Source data
= = = = = = =
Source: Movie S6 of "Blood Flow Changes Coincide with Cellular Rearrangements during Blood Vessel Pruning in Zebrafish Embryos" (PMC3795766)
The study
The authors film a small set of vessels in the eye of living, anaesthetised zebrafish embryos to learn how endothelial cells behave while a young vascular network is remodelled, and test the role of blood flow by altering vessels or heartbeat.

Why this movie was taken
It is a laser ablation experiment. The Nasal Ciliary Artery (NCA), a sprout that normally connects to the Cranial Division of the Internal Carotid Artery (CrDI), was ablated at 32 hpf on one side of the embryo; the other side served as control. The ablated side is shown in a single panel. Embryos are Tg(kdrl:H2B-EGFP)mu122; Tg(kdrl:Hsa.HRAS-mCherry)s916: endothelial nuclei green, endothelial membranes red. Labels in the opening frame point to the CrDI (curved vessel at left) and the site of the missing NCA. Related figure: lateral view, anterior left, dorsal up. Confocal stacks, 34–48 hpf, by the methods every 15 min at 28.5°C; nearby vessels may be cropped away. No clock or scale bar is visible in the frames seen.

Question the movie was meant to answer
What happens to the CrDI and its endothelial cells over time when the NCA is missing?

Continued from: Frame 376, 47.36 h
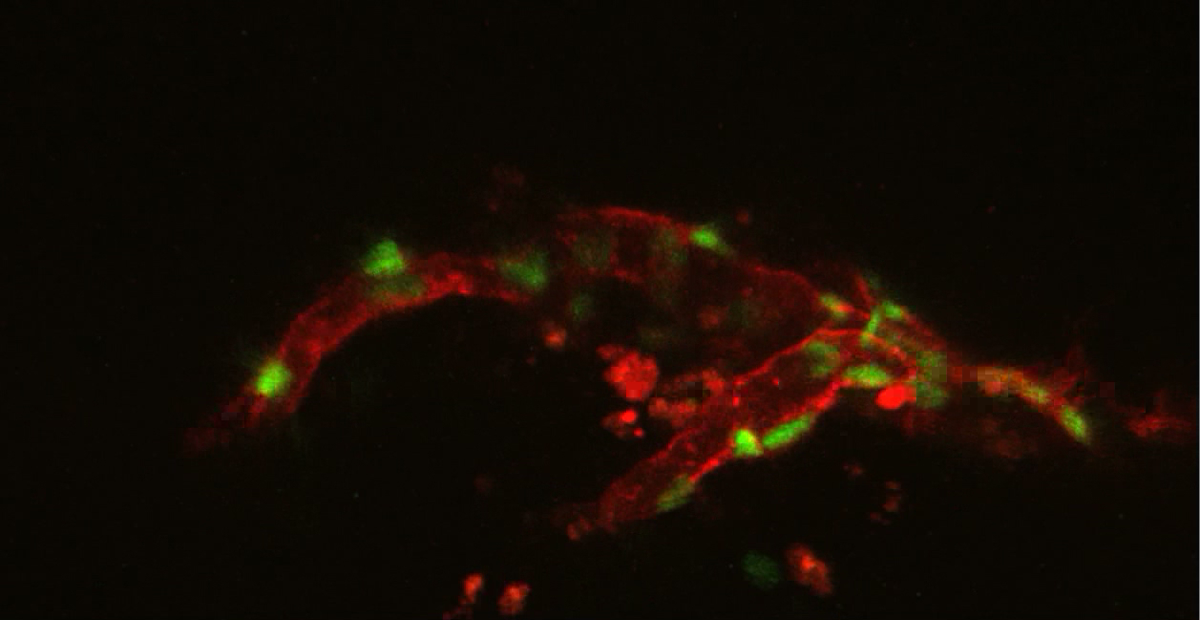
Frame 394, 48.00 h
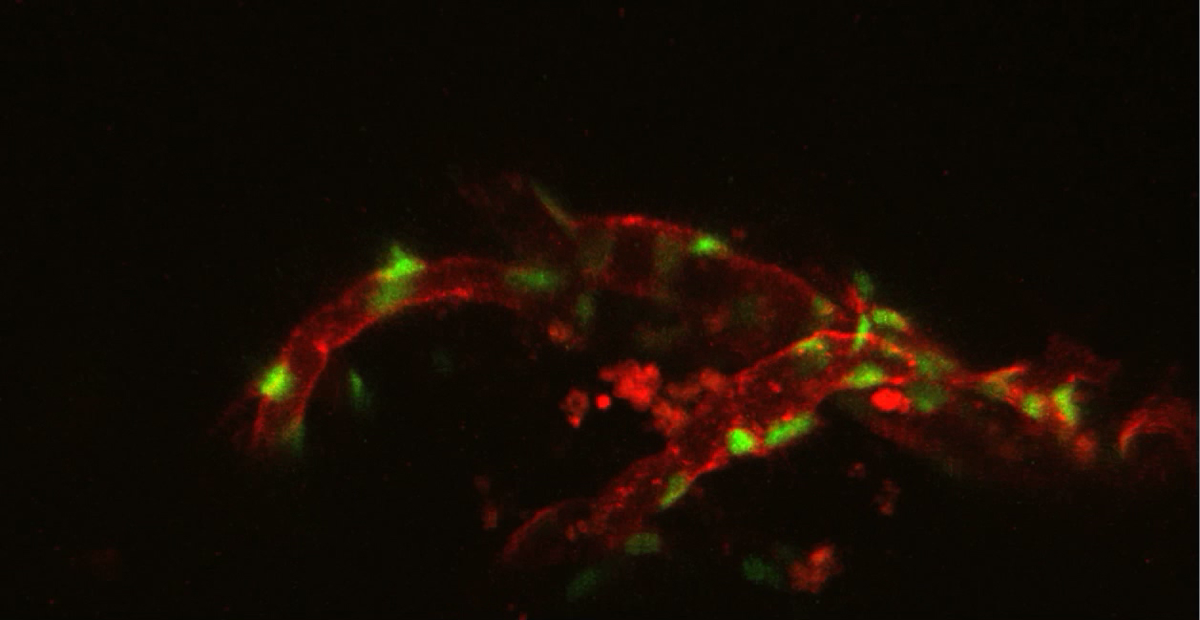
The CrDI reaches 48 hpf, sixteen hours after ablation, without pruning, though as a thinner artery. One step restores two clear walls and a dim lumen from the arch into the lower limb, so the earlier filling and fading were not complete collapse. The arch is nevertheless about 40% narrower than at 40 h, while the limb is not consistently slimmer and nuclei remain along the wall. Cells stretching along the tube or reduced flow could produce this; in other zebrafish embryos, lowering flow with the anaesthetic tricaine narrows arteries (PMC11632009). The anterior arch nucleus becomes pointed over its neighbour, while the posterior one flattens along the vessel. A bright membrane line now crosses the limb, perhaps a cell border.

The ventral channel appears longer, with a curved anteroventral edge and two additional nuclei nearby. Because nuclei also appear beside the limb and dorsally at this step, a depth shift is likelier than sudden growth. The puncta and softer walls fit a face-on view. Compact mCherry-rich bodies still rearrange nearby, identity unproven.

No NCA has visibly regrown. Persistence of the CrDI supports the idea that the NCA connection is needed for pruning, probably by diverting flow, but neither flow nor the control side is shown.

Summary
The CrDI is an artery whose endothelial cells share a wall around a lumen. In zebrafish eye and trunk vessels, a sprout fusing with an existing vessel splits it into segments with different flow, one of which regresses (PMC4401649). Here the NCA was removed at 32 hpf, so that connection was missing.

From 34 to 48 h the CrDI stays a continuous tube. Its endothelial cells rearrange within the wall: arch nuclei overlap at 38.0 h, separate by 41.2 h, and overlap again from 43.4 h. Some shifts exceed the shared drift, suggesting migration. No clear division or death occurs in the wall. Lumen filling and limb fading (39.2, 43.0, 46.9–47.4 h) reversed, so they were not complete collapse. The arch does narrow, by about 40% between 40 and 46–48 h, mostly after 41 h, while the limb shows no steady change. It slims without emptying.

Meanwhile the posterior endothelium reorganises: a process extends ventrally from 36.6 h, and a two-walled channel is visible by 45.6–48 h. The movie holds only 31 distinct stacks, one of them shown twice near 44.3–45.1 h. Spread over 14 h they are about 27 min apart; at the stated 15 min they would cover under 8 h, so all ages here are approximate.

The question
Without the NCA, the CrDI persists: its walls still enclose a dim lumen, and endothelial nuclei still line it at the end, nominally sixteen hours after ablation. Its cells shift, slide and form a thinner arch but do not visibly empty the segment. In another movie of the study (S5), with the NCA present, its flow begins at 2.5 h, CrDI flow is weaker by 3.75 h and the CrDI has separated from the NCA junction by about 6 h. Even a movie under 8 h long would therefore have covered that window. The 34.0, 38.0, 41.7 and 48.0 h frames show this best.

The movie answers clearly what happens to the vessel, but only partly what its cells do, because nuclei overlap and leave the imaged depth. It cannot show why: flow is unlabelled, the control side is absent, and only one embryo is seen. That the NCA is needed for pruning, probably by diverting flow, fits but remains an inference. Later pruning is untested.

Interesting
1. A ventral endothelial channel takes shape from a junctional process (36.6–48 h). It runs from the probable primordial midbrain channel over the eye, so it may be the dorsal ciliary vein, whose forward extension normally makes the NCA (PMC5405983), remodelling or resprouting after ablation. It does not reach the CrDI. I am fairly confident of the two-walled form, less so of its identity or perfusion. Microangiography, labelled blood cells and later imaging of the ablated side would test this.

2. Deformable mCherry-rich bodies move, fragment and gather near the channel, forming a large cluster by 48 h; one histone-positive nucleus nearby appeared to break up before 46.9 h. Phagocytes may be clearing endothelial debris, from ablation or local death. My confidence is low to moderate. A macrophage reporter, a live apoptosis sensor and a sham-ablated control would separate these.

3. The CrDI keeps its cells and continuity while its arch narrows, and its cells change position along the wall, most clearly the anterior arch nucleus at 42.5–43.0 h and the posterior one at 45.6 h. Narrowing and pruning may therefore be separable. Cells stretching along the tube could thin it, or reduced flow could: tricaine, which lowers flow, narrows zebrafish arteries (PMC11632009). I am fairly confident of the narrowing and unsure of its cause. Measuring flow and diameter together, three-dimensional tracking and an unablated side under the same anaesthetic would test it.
= = = = = = =
[Exercise instructions]: Restate every line above exactly, omitting images.

[Response to this task]:
Source: Movie S6 of "Blood Flow Changes Coincide with Cellular Rearrangements during Blood Vessel Pruning in Zebrafish Embryos" (PMC3795766)
The study
The authors film a small set of vessels in the eye of living, anaesthetised zebrafish embryos to learn how endothelial cells behave while a young vascular network is remodelled, and test the role of blood flow by altering vessels or heartbeat.

Why this movie was taken
It is a laser ablation experiment. The Nasal Ciliary Artery (NCA), a sprout that normally connects to the Cranial Division of the Internal Carotid Artery (CrDI), was ablated at 32 hpf on one side of the embryo; the other side served as control. The ablated side is shown in a single panel. Embryos are Tg(kdrl:H2B-EGFP)mu122; Tg(kdrl:Hsa.HRAS-mCherry)s916: endothelial nuclei green, endothelial membranes red. Labels in the opening frame point to the CrDI (curved vessel at left) and the site of the missing NCA. Related figure: lateral view, anterior left, dorsal up. Confocal stacks, 34–48 hpf, by the methods every 15 min at 28.5°C; nearby vessels may be cropped away. No clock or scale bar is visible in the frames seen.

Question the movie was meant to answer
What happens to the CrDI and its endothelial cells over time when the NCA is missing?

Continued from: Frame 376, 47.36 h
Frame 394, 48.00 h
The CrDI reaches 48 hpf, sixteen hours after ablation, without pruning, though as a thinner artery. One step restores two clear walls and a dim lumen from the arch into the lower limb, so the earlier filling and fading were not complete collapse. The arch is nevertheless about 40% narrower than at 40 h, while the limb is not consistently slimmer and nuclei remain along the wall. Cells stretching along the tube or reduced flow could produce this; in other zebrafish embryos, lowering flow with the anaesthetic tricaine narrows arteries (PMC11632009). The anterior arch nucleus becomes pointed over its neighbour, while the posterior one flattens along the vessel. A bright membrane line now crosses the limb, perhaps a cell border.

The ventral channel appears longer, with a curved anteroventral edge and two additional nuclei nearby. Because nuclei also appear beside the limb and dorsally at this step, a depth shift is likelier than sudden growth. The puncta and softer walls fit a face-on view. Compact mCherry-rich bodies still rearrange nearby, identity unproven.

No NCA has visibly regrown. Persistence of the CrDI supports the idea that the NCA connection is needed for pruning, probably by diverting flow, but neither flow nor the control side is shown.

Summary
The CrDI is an artery whose endothelial cells share a wall around a lumen. In zebrafish eye and trunk vessels, a sprout fusing with an existing vessel splits it into segments with different flow, one of which regresses (PMC4401649). Here the NCA was removed at 32 hpf, so that connection was missing.

From 34 to 48 h the CrDI stays a continuous tube. Its endothelial cells rearrange within the wall: arch nuclei overlap at 38.0 h, separate by 41.2 h, and overlap again from 43.4 h. Some shifts exceed the shared drift, suggesting migration. No clear division or death occurs in the wall. Lumen filling and limb fading (39.2, 43.0, 46.9–47.4 h) reversed, so they were not complete collapse. The arch does narrow, by about 40% between 40 and 46–48 h, mostly after 41 h, while the limb shows no steady change. It slims without emptying.

Meanwhile the posterior endothelium reorganises: a process extends ventrally from 36.6 h, and a two-walled channel is visible by 45.6–48 h. The movie holds only 31 distinct stacks, one of them shown twice near 44.3–45.1 h. Spread over 14 h they are about 27 min apart; at the stated 15 min they would cover under 8 h, so all ages here are approximate.

The question
Without the NCA, the CrDI persists: its walls still enclose a dim lumen, and endothelial nuclei still line it at the end, nominally sixteen hours after ablation. Its cells shift, slide and form a thinner arch but do not visibly empty the segment. In another movie of the study (S5), with the NCA present, its flow begins at 2.5 h, CrDI flow is weaker by 3.75 h and the CrDI has separated from the NCA junction by about 6 h. Even a movie under 8 h long would therefore have covered that window. The 34.0, 38.0, 41.7 and 48.0 h frames show this best.

The movie answers clearly what happens to the vessel, but only partly what its cells do, because nuclei overlap and leave the imaged depth. It cannot show why: flow is unlabelled, the control side is absent, and only one embryo is seen. That the NCA is needed for pruning, probably by diverting flow, fits but remains an inference. Later pruning is untested.

Interesting
1. A ventral endothelial channel takes shape from a junctional process (36.6–48 h). It runs from the probable primordial midbrain channel over the eye, so it may be the dorsal ciliary vein, whose forward extension normally makes the NCA (PMC5405983), remodelling or resprouting after ablation. It does not reach the CrDI. I am fairly confident of the two-walled form, less so of its identity or perfusion. Microangiography, labelled blood cells and later imaging of the ablated side would test this.

2. Deformable mCherry-rich bodies move, fragment and gather near the channel, forming a large cluster by 48 h; one histone-positive nucleus nearby appeared to break up before 46.9 h. Phagocytes may be clearing endothelial debris, from ablation or local death. My confidence is low to moderate. A macrophage reporter, a live apoptosis sensor and a sham-ablated control would separate these.

3. The CrDI keeps its cells and continuity while its arch narrows, and its cells change position along the wall, most clearly the anterior arch nucleus at 42.5–43.0 h and the posterior one at 45.6 h. Narrowing and pruning may therefore be separable. Cells stretching along the tube could thin it, or reduced flow could: tricaine, which lowers flow, narrows zebrafish arteries (PMC11632009). I am fairly confident of the narrowing and unsure of its cause. Measuring flow and diameter together, three-dimensional tracking and an unablated side under the same anaesthetic would test it.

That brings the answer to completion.